Work item >>
A word-for-word copy of the records is needed, with every picture left out.

========================================

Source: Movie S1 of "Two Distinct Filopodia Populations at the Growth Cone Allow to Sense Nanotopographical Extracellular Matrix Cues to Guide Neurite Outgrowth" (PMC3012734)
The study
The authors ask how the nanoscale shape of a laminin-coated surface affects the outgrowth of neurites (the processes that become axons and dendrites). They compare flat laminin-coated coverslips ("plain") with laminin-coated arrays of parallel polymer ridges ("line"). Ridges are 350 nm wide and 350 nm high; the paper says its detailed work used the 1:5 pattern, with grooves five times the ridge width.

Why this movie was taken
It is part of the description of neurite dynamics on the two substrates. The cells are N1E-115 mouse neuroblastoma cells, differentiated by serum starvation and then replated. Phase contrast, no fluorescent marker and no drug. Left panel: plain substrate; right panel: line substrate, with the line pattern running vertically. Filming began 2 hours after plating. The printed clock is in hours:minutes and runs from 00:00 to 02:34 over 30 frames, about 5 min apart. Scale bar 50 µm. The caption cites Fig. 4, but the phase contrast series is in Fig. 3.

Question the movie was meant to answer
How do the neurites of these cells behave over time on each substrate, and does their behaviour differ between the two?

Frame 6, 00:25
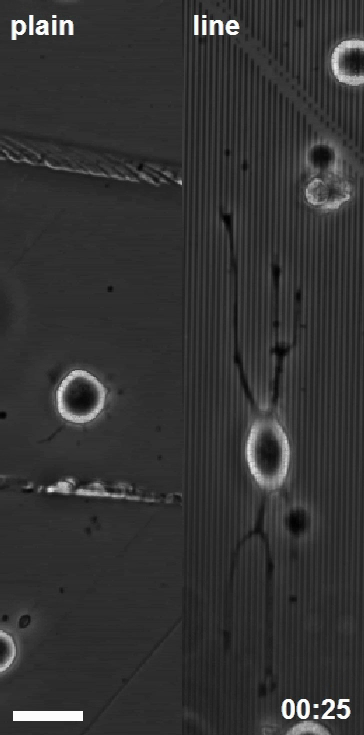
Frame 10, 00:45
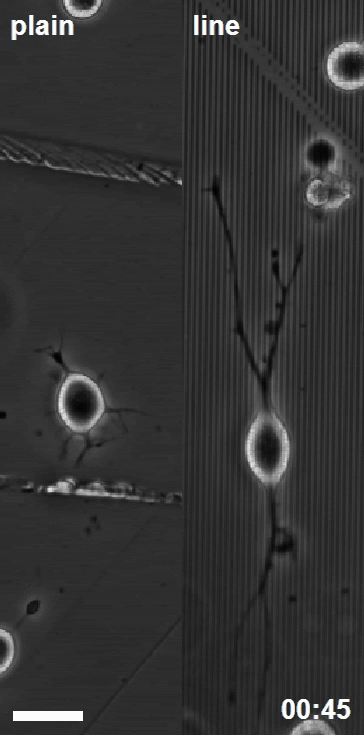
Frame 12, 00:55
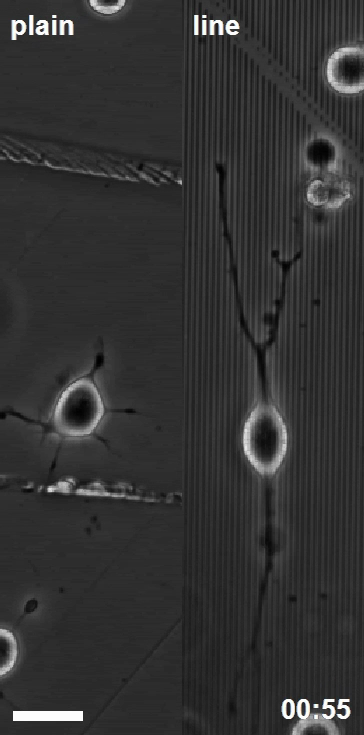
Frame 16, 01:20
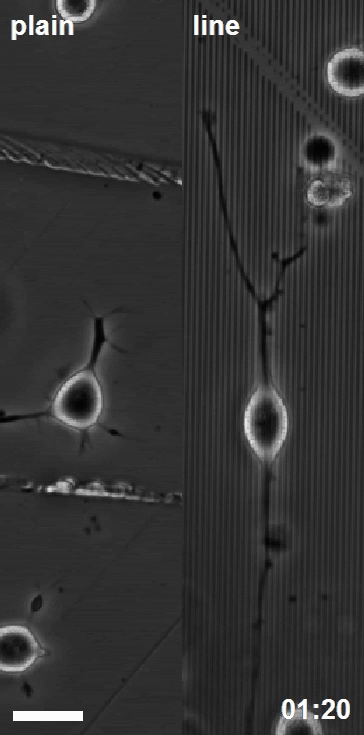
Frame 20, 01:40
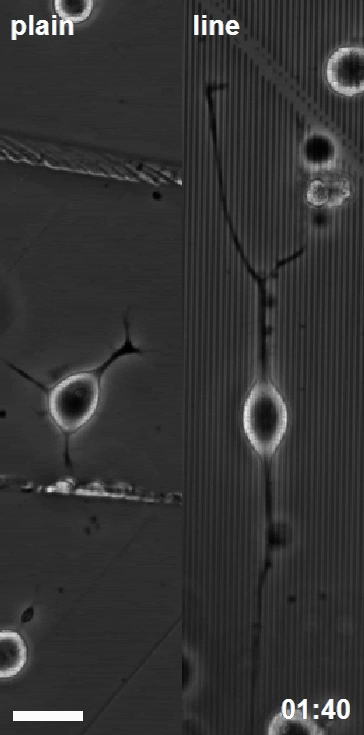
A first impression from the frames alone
The ridge cell goes from several neurites to two opposed trunks by shaft merging, at both ends, rather than by retracting the extra neurites. Seen: the lower shafts share a trunk by about 00:20-00:25 and look like one path by about 01:00-01:20. The upper shafts share a base by 00:45, and the fork then travels to about 80 µm from the soma by 01:59. Most distal tips persist or move little while the forks move. Established: in cultured olfactory axons, shaft adhesion drives zippering and tension opposes it. Inference: ridges hold sibling neurites nearly parallel and close together, so lateral shaft adhesion can merge them and make the cell bipolar. A count of neurites leaving the soma would score this as lower neurite number, although the neurites were fused and not lost. The background describes outgrowth and dynamics, not merging.

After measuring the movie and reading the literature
A neuron's neighbouring branches merge like a zip
In one nerve-like cell on a ridged surface, neighbouring processes join from the cell body outward while most of their tips remain, although one process is also lost by shortening and the only other suitable ridge cell did not do this.

What is missing comes first. Nothing here tests cause: the number of tubes in a trunk, tension, adhesion and frequency over many cells cannot be read from this film. The one comparable second ridge cell does not merge processes, so the ridge count is 1 of 2, and no other opened movie repeats it (0 of 4).

Within the one cell the event is clear. At the lower pole two shafts leave the soma apart. At 00:10-00:15 their bases meet and the junction runs outward 194 px in 50 minutes, while the left growth cone keeps advancing until it leaves the field. The junction passes a bead on the right shaft that stays put. One shaft is laid onto another, across several ridges; a soma process pushed outward is unlikely.

At the upper pole, two right-hand processes share a base from about 00:05 and their junction moves outward. Their common shaft joins the long left neurite at the soma edge at 00:40, and that fork climbs 135 px by 01:59, while the soma follows by about 37 px. In all, 3 of 3 tracked forks travel outward. Fixed debris and distinct frames exclude drift and splicing.

Several results go against the first reading. Tips move far. In one of the three forks an arm shortens and is absorbed, so loss contributes. The soma tapers, and an arch of its edge joins the upper roots, which may start that merging. The upper pole ends as a Y. The scale bar seems twofold wrong, judged by grating period and Fig. 3A, so the fork is probably about 41 µm from the soma edge, not 80.

Coalescence of siblings is the best explanation for this cell; tension as its driver is inferred. Adhering shafts or one fused tube remain open. Two weak tests oppose simple adhesion: the lower trunk is no darker than the right shaft alone, and the upper fork opens to 105°, against 34-60° for olfactory zippers.

A role for ridges is untested. The plain cell in S2 makes a Y by growth-cone splitting that does not zip, but that is one cell.

The paper pictures the upper fork in Fig. 3A; keyword reading found no description of merging. Figs 4-6 and S4 were not opened. Shaft zippering between olfactory axons is established. What is left is its occurrence between processes of one cell on ridges: a known kind, seen once.

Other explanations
1. Soma or hillock cytoplasm pushed outward as one shaft: for, the soma tapers and an arch of soma edge joins the upper roots at frames 7-8; against, the lower fork passes a fixed bead and consumes two existing shafts. About 10% as main cause; may help start the upper merging.
2. Extra neurites lost by retraction: true in part for 1 of 3 forks (middle upper process); not for the lower left or upper left, whose tips advance while in view. Under 5% as main cause.
3. Soma translocation: the upward move of about 37 px shortens the upper trunk and adds only part of the lower one. Under 5%.
4. Growth-cone branching with a fixed junction: seen in the S2 plain cell. Excluded for the lower pair, which has separate roots in frame 1.
5. Drift, splicing or focus: debris fixed, frames distinct. About 1%.
6. Fused single tube with sliding branch point versus adhering shafts: unresolved, about 40% versus 45%; darkness and angle lean to the former, weakly.

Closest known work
Nearest opened: PMC5478281. Axon shafts from olfactory explants zip and unzip by adhesion against tension, without growth cones; mean angle 51°. Same: outward fork travel. Differs: unbranched olfactory axons from explants, whereas here the shafts belong to one isolated neuroblastoma cell on ridges. It cites earlier work on tension moving branch points (Bray 1979; Condron and Zinn 1997; Shefi 2004; not opened). Left as new: only the setting, sibling processes of one cell on ridges, seen in one cell.
Abstracts or openings only, not opened: PMC4699001, the same zippering system; PMC8843091, retrograde zippering in the C. elegans neuropil; PMC11850000, DRG pseudo-unipolarization in vitro, a possible precedent for two processes of one cell on a common stem; PMC4169376 and PMC2959082, sister-branch self-avoidance, the opposite; PMC6232373, nanogroove scoring in SH-SY5Y.

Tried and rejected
The first integrated-darkness test used a temporal-percentile background that included the trunk itself, so its values are not used for either pole. Redone for the lower trunk with before/after backgrounds: it came out against a simple sum of two shafts. The frame 12 lower tracker value is rejected against the image. Row-wise peak detection was swamped by grating stripes at many rows. A third thin lower right process, near a piece of debris, also seems to join the trunk by about frame 10-11 but was not tracked and is not counted. The concern that neurite counts are mis-scored has no counterpart in the passages and figures viewed, which use total length. No further test could be run because all 40 calls were used.

========================================

Exercise result >>
Source: Movie S1 of "Two Distinct Filopodia Populations at the Growth Cone Allow to Sense Nanotopographical Extracellular Matrix Cues to Guide Neurite Outgrowth" (PMC3012734)
The study
The authors ask how the nanoscale shape of a laminin-coated surface affects the outgrowth of neurites (the processes that become axons and dendrites). They compare flat laminin-coated coverslips ("plain") with laminin-coated arrays of parallel polymer ridges ("line"). Ridges are 350 nm wide and 350 nm high; the paper says its detailed work used the 1:5 pattern, with grooves five times the ridge width.

Why this movie was taken
It is part of the description of neurite dynamics on the two substrates. The cells are N1E-115 mouse neuroblastoma cells, differentiated by serum starvation and then replated. Phase contrast, no fluorescent marker and no drug. Left panel: plain substrate; right panel: line substrate, with the line pattern running vertically. Filming began 2 hours after plating. The printed clock is in hours:minutes and runs from 00:00 to 02:34 over 30 frames, about 5 min apart. Scale bar 50 µm. The caption cites Fig. 4, but the phase contrast series is in Fig. 3.

Question the movie was meant to answer
How do the neurites of these cells behave over time on each substrate, and does their behaviour differ between the two?

Frame 6, 00:25
Frame 10, 00:45
Frame 12, 00:55
Frame 16, 01:20
Frame 20, 01:40
A first impression from the frames alone
The ridge cell goes from several neurites to two opposed trunks by shaft merging, at both ends, rather than by retracting the extra neurites. Seen: the lower shafts share a trunk by about 00:20-00:25 and look like one path by about 01:00-01:20. The upper shafts share a base by 00:45, and the fork then travels to about 80 µm from the soma by 01:59. Most distal tips persist or move little while the forks move. Established: in cultured olfactory axons, shaft adhesion drives zippering and tension opposes it. Inference: ridges hold sibling neurites nearly parallel and close together, so lateral shaft adhesion can merge them and make the cell bipolar. A count of neurites leaving the soma would score this as lower neurite number, although the neurites were fused and not lost. The background describes outgrowth and dynamics, not merging.

After measuring the movie and reading the literature
A neuron's neighbouring branches merge like a zip
In one nerve-like cell on a ridged surface, neighbouring processes join from the cell body outward while most of their tips remain, although one process is also lost by shortening and the only other suitable ridge cell did not do this.

What is missing comes first. Nothing here tests cause: the number of tubes in a trunk, tension, adhesion and frequency over many cells cannot be read from this film. The one comparable second ridge cell does not merge processes, so the ridge count is 1 of 2, and no other opened movie repeats it (0 of 4).

Within the one cell the event is clear. At the lower pole two shafts leave the soma apart. At 00:10-00:15 their bases meet and the junction runs outward 194 px in 50 minutes, while the left growth cone keeps advancing until it leaves the field. The junction passes a bead on the right shaft that stays put. One shaft is laid onto another, across several ridges; a soma process pushed outward is unlikely.

At the upper pole, two right-hand processes share a base from about 00:05 and their junction moves outward. Their common shaft joins the long left neurite at the soma edge at 00:40, and that fork climbs 135 px by 01:59, while the soma follows by about 37 px. In all, 3 of 3 tracked forks travel outward. Fixed debris and distinct frames exclude drift and splicing.

Several results go against the first reading. Tips move far. In one of the three forks an arm shortens and is absorbed, so loss contributes. The soma tapers, and an arch of its edge joins the upper roots, which may start that merging. The upper pole ends as a Y. The scale bar seems twofold wrong, judged by grating period and Fig. 3A, so the fork is probably about 41 µm from the soma edge, not 80.

Coalescence of siblings is the best explanation for this cell; tension as its driver is inferred. Adhering shafts or one fused tube remain open. Two weak tests oppose simple adhesion: the lower trunk is no darker than the right shaft alone, and the upper fork opens to 105°, against 34-60° for olfactory zippers.

A role for ridges is untested. The plain cell in S2 makes a Y by growth-cone splitting that does not zip, but that is one cell.

The paper pictures the upper fork in Fig. 3A; keyword reading found no description of merging. Figs 4-6 and S4 were not opened. Shaft zippering between olfactory axons is established. What is left is its occurrence between processes of one cell on ridges: a known kind, seen once.

Other explanations
1. Soma or hillock cytoplasm pushed outward as one shaft: for, the soma tapers and an arch of soma edge joins the upper roots at frames 7-8; against, the lower fork passes a fixed bead and consumes two existing shafts. About 10% as main cause; may help start the upper merging.
2. Extra neurites lost by retraction: true in part for 1 of 3 forks (middle upper process); not for the lower left or upper left, whose tips advance while in view. Under 5% as main cause.
3. Soma translocation: the upward move of about 37 px shortens the upper trunk and adds only part of the lower one. Under 5%.
4. Growth-cone branching with a fixed junction: seen in the S2 plain cell. Excluded for the lower pair, which has separate roots in frame 1.
5. Drift, splicing or focus: debris fixed, frames distinct. About 1%.
6. Fused single tube with sliding branch point versus adhering shafts: unresolved, about 40% versus 45%; darkness and angle lean to the former, weakly.

Closest known work
Nearest opened: PMC5478281. Axon shafts from olfactory explants zip and unzip by adhesion against tension, without growth cones; mean angle 51°. Same: outward fork travel. Differs: unbranched olfactory axons from explants, whereas here the shafts belong to one isolated neuroblastoma cell on ridges. It cites earlier work on tension moving branch points (Bray 1979; Condron and Zinn 1997; Shefi 2004; not opened). Left as new: only the setting, sibling processes of one cell on ridges, seen in one cell.
Abstracts or openings only, not opened: PMC4699001, the same zippering system; PMC8843091, retrograde zippering in the C. elegans neuropil; PMC11850000, DRG pseudo-unipolarization in vitro, a possible precedent for two processes of one cell on a common stem; PMC4169376 and PMC2959082, sister-branch self-avoidance, the opposite; PMC6232373, nanogroove scoring in SH-SY5Y.

Tried and rejected
The first integrated-darkness test used a temporal-percentile background that included the trunk itself, so its values are not used for either pole. Redone for the lower trunk with before/after backgrounds: it came out against a simple sum of two shafts. The frame 12 lower tracker value is rejected against the image. Row-wise peak detection was swamped by grating stripes at many rows. A third thin lower right process, near a piece of debris, also seems to join the trunk by about frame 10-11 but was not tracked and is not counted. The concern that neurite counts are mis-scored has no counterpart in the passages and figures viewed, which use total length. No further test could be run because all 40 calls were used.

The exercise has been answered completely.